Extracted data entries
- Opening Delimiter -

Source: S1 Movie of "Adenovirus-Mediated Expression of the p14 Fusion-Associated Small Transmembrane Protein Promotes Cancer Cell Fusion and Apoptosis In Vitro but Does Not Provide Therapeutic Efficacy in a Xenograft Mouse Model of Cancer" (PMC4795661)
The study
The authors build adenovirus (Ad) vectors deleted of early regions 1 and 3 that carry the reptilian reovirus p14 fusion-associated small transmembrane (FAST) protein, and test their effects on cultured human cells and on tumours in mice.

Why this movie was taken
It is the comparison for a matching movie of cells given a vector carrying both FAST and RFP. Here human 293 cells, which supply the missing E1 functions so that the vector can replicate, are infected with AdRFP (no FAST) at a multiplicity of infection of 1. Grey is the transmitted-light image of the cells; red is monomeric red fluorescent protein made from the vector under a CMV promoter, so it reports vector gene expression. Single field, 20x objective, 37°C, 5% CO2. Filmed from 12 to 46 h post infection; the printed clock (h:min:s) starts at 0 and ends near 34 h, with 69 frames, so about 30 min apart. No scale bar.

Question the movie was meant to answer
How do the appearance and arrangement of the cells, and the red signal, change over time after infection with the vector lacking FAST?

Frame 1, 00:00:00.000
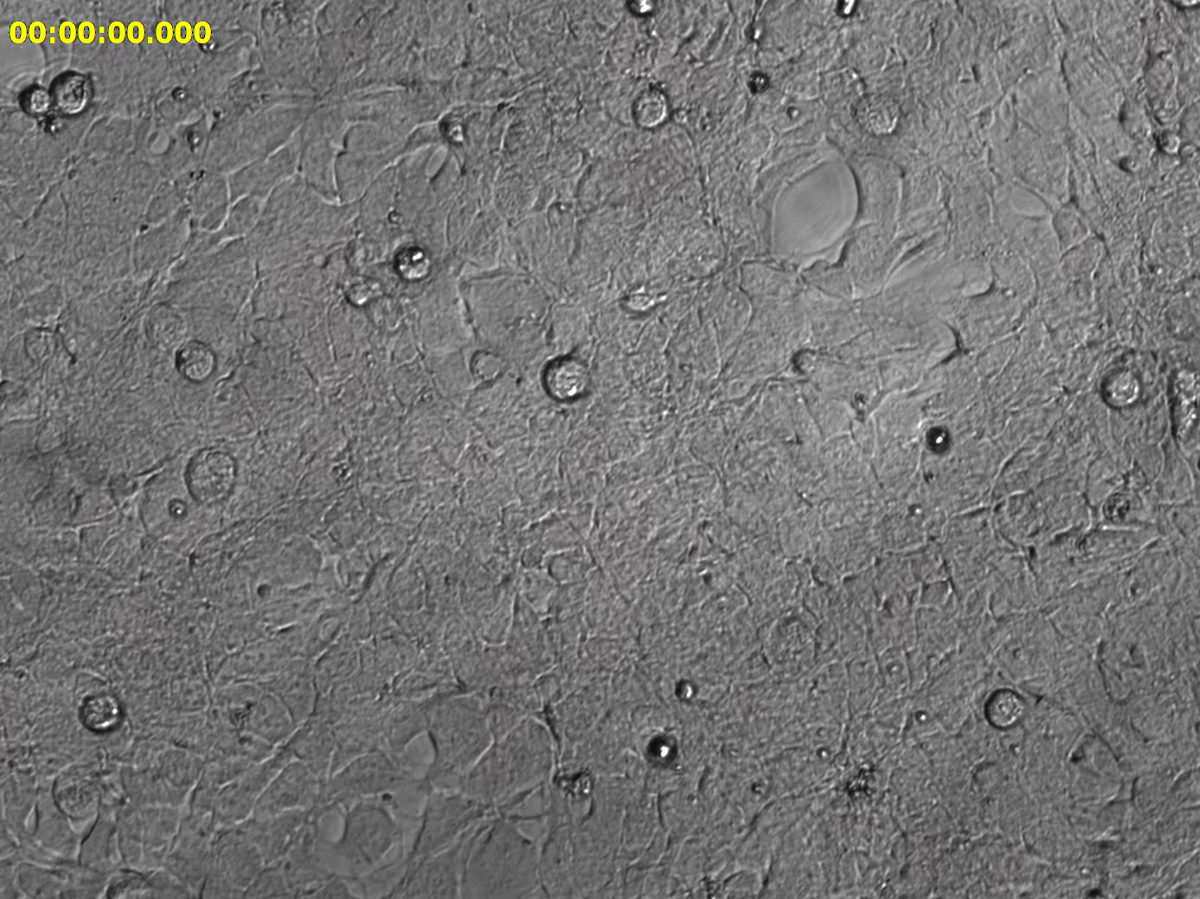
These human 293 cells form a nearly confluent, adherent epithelial-like sheet, with thin, flattened neighbours pressed together along faint borders and one smooth, cell-free gap still open between them. 293 cells carry integrated adenovirus E1 genes, so they supply the E1A and E1B proteins that AdRFP lacks. The vector can therefore replicate its DNA, assemble progeny in the nucleus and eventually kill its host. At a multiplicity of 1, Poisson statistics predict that about 63% of cells received at least one infectious particle, leaving the rest for later spread. Because the vector carries no FAST protein, nothing it encodes should drive neighbouring plasma membranes to fuse. The movie thus asks what replication and RFP expression alone do to the sheet.

At clock zero, 12 h after infection, the monolayer looks largely intact, without widespread rounding or detachment. Scattered rounded cells sit in or on it; the larger, granular ones could be in mitosis or loosening their attachment, while the small, dense, refractile bodies are probably dead cells or fragments. No RFP is detectable. Vector genomes may already be transcribed, but RFP must be translated, fold and mature its chromophore before enough accumulates to be seen, so this absence does not mean the cells are uninfected.

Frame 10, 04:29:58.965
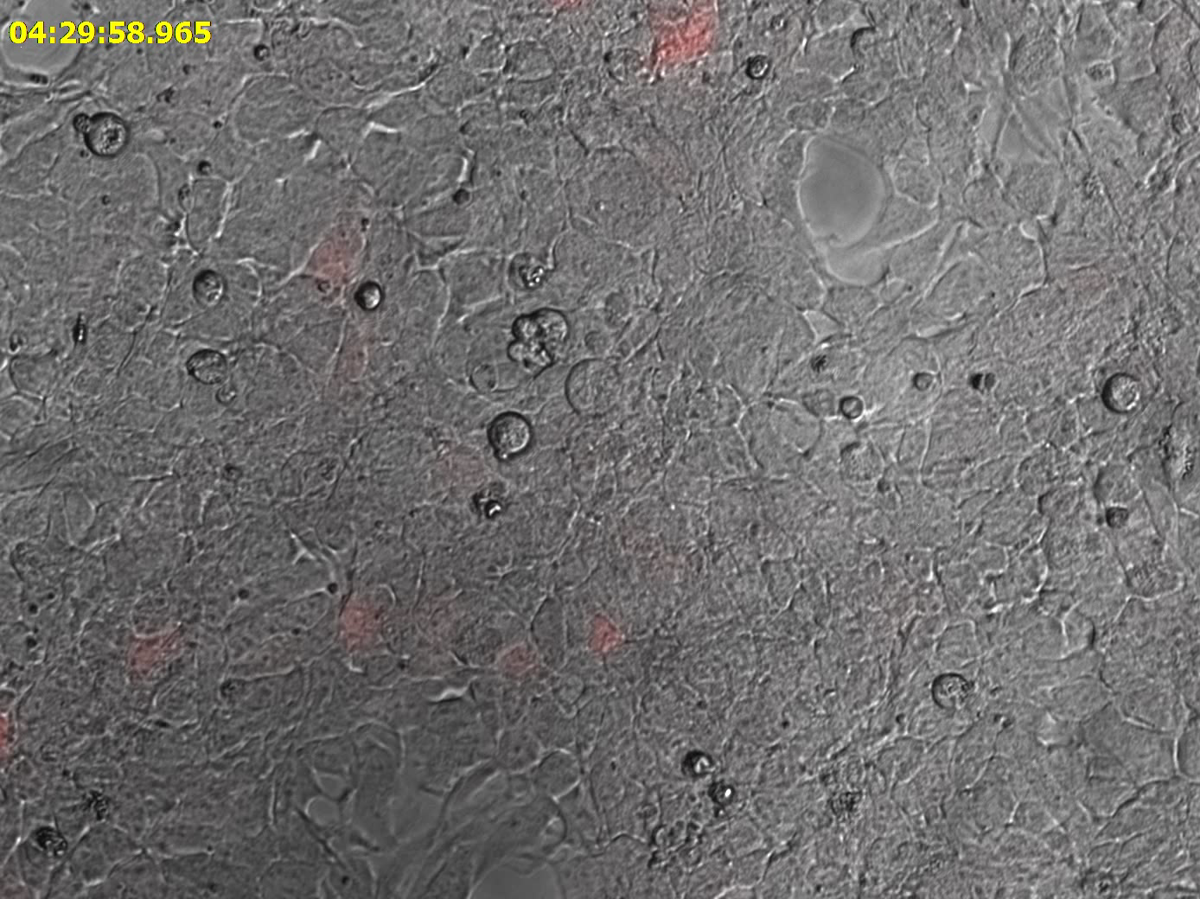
Vector gene expression has become detectable in the first cells. RFP appears faintly near the top edge at about 1.5 h (13.5 h after infection), brightens there, and emerges in several scattered cells or small patches by 4.5 h. The staggered onset and unequal brightness probably reflect different incoming genome numbers and entry times, with vector DNA replication adding CMV-RFP templates. Fewer cells are visibly positive than the predicted 63%, so many infected cells are probably still below detection. Spread from these cells is unlikely this early, since progeny must first be assembled and released.

The sheet stays attached, with boundaries preserved and no spreading syncytium. Beside the persistent gap, an RFP-negative cell rounds up, becomes a pair of rounded cells at 2 h and is replaced by flattened cells by 3 h, probably a division. The gap next to it, and small openings low in the sheet, enlarge until about 2.5–3.5 h and are smaller again by 4.5 h, so neighbouring cells can still spread back over bare substrate. Near the centre, a clustered, blebbed cell may be dying, but scattered death was already present, so this is not yet clear viral cytopathic effect.

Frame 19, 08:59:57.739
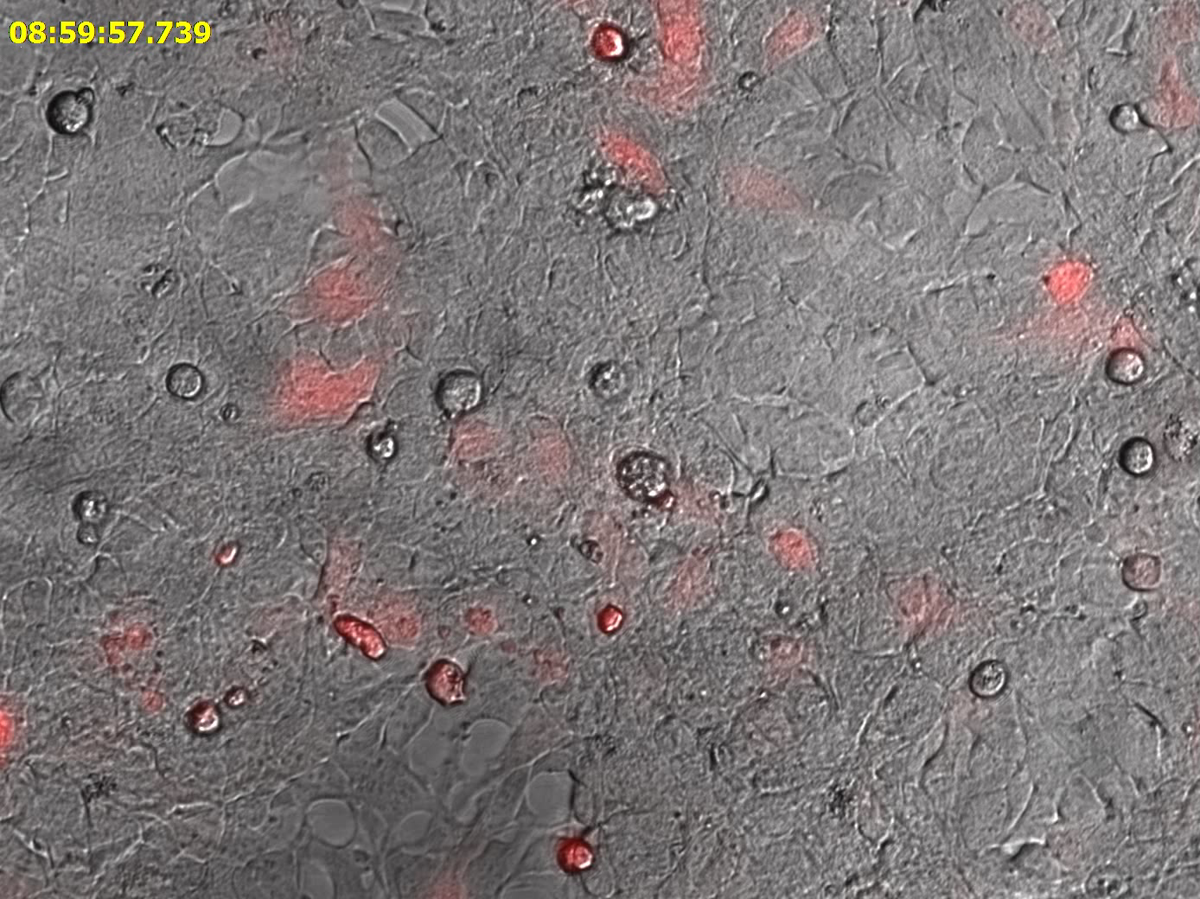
Vector gene expression is rising steeply, and some of the expressing cells are now failing. Between 16.5 and 21 h after infection, RFP strengthens in most cells already positive and appears in many new ones, so the visibly positive area grows from roughly 1% to 9% of the field. These are probably still mainly first-round infections crossing the detection threshold, as genome replication multiplies CMV-RFP templates.

From about 7 h on the clock, several RFP-positive cells round up into compact, refractile bodies, in the lower left and then at the top edge. One flat positive cell in the lower left is intact at 8 h and in small pieces by 8.5 h. This fits early cytopathic effect, although unlabelled cells also round up, and mitosis or background death could explain some cases. Rounding also concentrates RFP in the light path, so their brightness overstates synthesis.

Cells without visible RFP still cycle and spread. The old gap closes by 6.5 h. Another RFP-negative cell nearby rounds up at 6.5 h, is a pair at 7 h and has flattened by 7.5 h, probably a division, and the opening left beside it refills by 8.5 h. Flat positive cells stay as separate patches with no expanding syncytium.

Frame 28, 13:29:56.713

- Closing Delimiter -

■ The task ■
Copy out every line of the data above, taking care to leave the pictures out.

■ Result for this task ■
Source: S1 Movie of "Adenovirus-Mediated Expression of the p14 Fusion-Associated Small Transmembrane Protein Promotes Cancer Cell Fusion and Apoptosis In Vitro but Does Not Provide Therapeutic Efficacy in a Xenograft Mouse Model of Cancer" (PMC4795661)
The study
The authors build adenovirus (Ad) vectors deleted of early regions 1 and 3 that carry the reptilian reovirus p14 fusion-associated small transmembrane (FAST) protein, and test their effects on cultured human cells and on tumours in mice.

Why this movie was taken
It is the comparison for a matching movie of cells given a vector carrying both FAST and RFP. Here human 293 cells, which supply the missing E1 functions so that the vector can replicate, are infected with AdRFP (no FAST) at a multiplicity of infection of 1. Grey is the transmitted-light image of the cells; red is monomeric red fluorescent protein made from the vector under a CMV promoter, so it reports vector gene expression. Single field, 20x objective, 37°C, 5% CO2. Filmed from 12 to 46 h post infection; the printed clock (h:min:s) starts at 0 and ends near 34 h, with 69 frames, so about 30 min apart. No scale bar.

Question the movie was meant to answer
How do the appearance and arrangement of the cells, and the red signal, change over time after infection with the vector lacking FAST?

Frame 1, 00:00:00.000
These human 293 cells form a nearly confluent, adherent epithelial-like sheet, with thin, flattened neighbours pressed together along faint borders and one smooth, cell-free gap still open between them. 293 cells carry integrated adenovirus E1 genes, so they supply the E1A and E1B proteins that AdRFP lacks. The vector can therefore replicate its DNA, assemble progeny in the nucleus and eventually kill its host. At a multiplicity of 1, Poisson statistics predict that about 63% of cells received at least one infectious particle, leaving the rest for later spread. Because the vector carries no FAST protein, nothing it encodes should drive neighbouring plasma membranes to fuse. The movie thus asks what replication and RFP expression alone do to the sheet.

At clock zero, 12 h after infection, the monolayer looks largely intact, without widespread rounding or detachment. Scattered rounded cells sit in or on it; the larger, granular ones could be in mitosis or loosening their attachment, while the small, dense, refractile bodies are probably dead cells or fragments. No RFP is detectable. Vector genomes may already be transcribed, but RFP must be translated, fold and mature its chromophore before enough accumulates to be seen, so this absence does not mean the cells are uninfected.

Frame 10, 04:29:58.965
Vector gene expression has become detectable in the first cells. RFP appears faintly near the top edge at about 1.5 h (13.5 h after infection), brightens there, and emerges in several scattered cells or small patches by 4.5 h. The staggered onset and unequal brightness probably reflect different incoming genome numbers and entry times, with vector DNA replication adding CMV-RFP templates. Fewer cells are visibly positive than the predicted 63%, so many infected cells are probably still below detection. Spread from these cells is unlikely this early, since progeny must first be assembled and released.

The sheet stays attached, with boundaries preserved and no spreading syncytium. Beside the persistent gap, an RFP-negative cell rounds up, becomes a pair of rounded cells at 2 h and is replaced by flattened cells by 3 h, probably a division. The gap next to it, and small openings low in the sheet, enlarge until about 2.5–3.5 h and are smaller again by 4.5 h, so neighbouring cells can still spread back over bare substrate. Near the centre, a clustered, blebbed cell may be dying, but scattered death was already present, so this is not yet clear viral cytopathic effect.

Frame 19, 08:59:57.739
Vector gene expression is rising steeply, and some of the expressing cells are now failing. Between 16.5 and 21 h after infection, RFP strengthens in most cells already positive and appears in many new ones, so the visibly positive area grows from roughly 1% to 9% of the field. These are probably still mainly first-round infections crossing the detection threshold, as genome replication multiplies CMV-RFP templates.

From about 7 h on the clock, several RFP-positive cells round up into compact, refractile bodies, in the lower left and then at the top edge. One flat positive cell in the lower left is intact at 8 h and in small pieces by 8.5 h. This fits early cytopathic effect, although unlabelled cells also round up, and mitosis or background death could explain some cases. Rounding also concentrates RFP in the light path, so their brightness overstates synthesis.

Cells without visible RFP still cycle and spread. The old gap closes by 6.5 h. Another RFP-negative cell nearby rounds up at 6.5 h, is a pair at 7 h and has flattened by 7.5 h, probably a division, and the opening left beside it refills by 8.5 h. Flat positive cells stay as separate patches with no expanding syncytium.

Frame 28, 13:29:56.713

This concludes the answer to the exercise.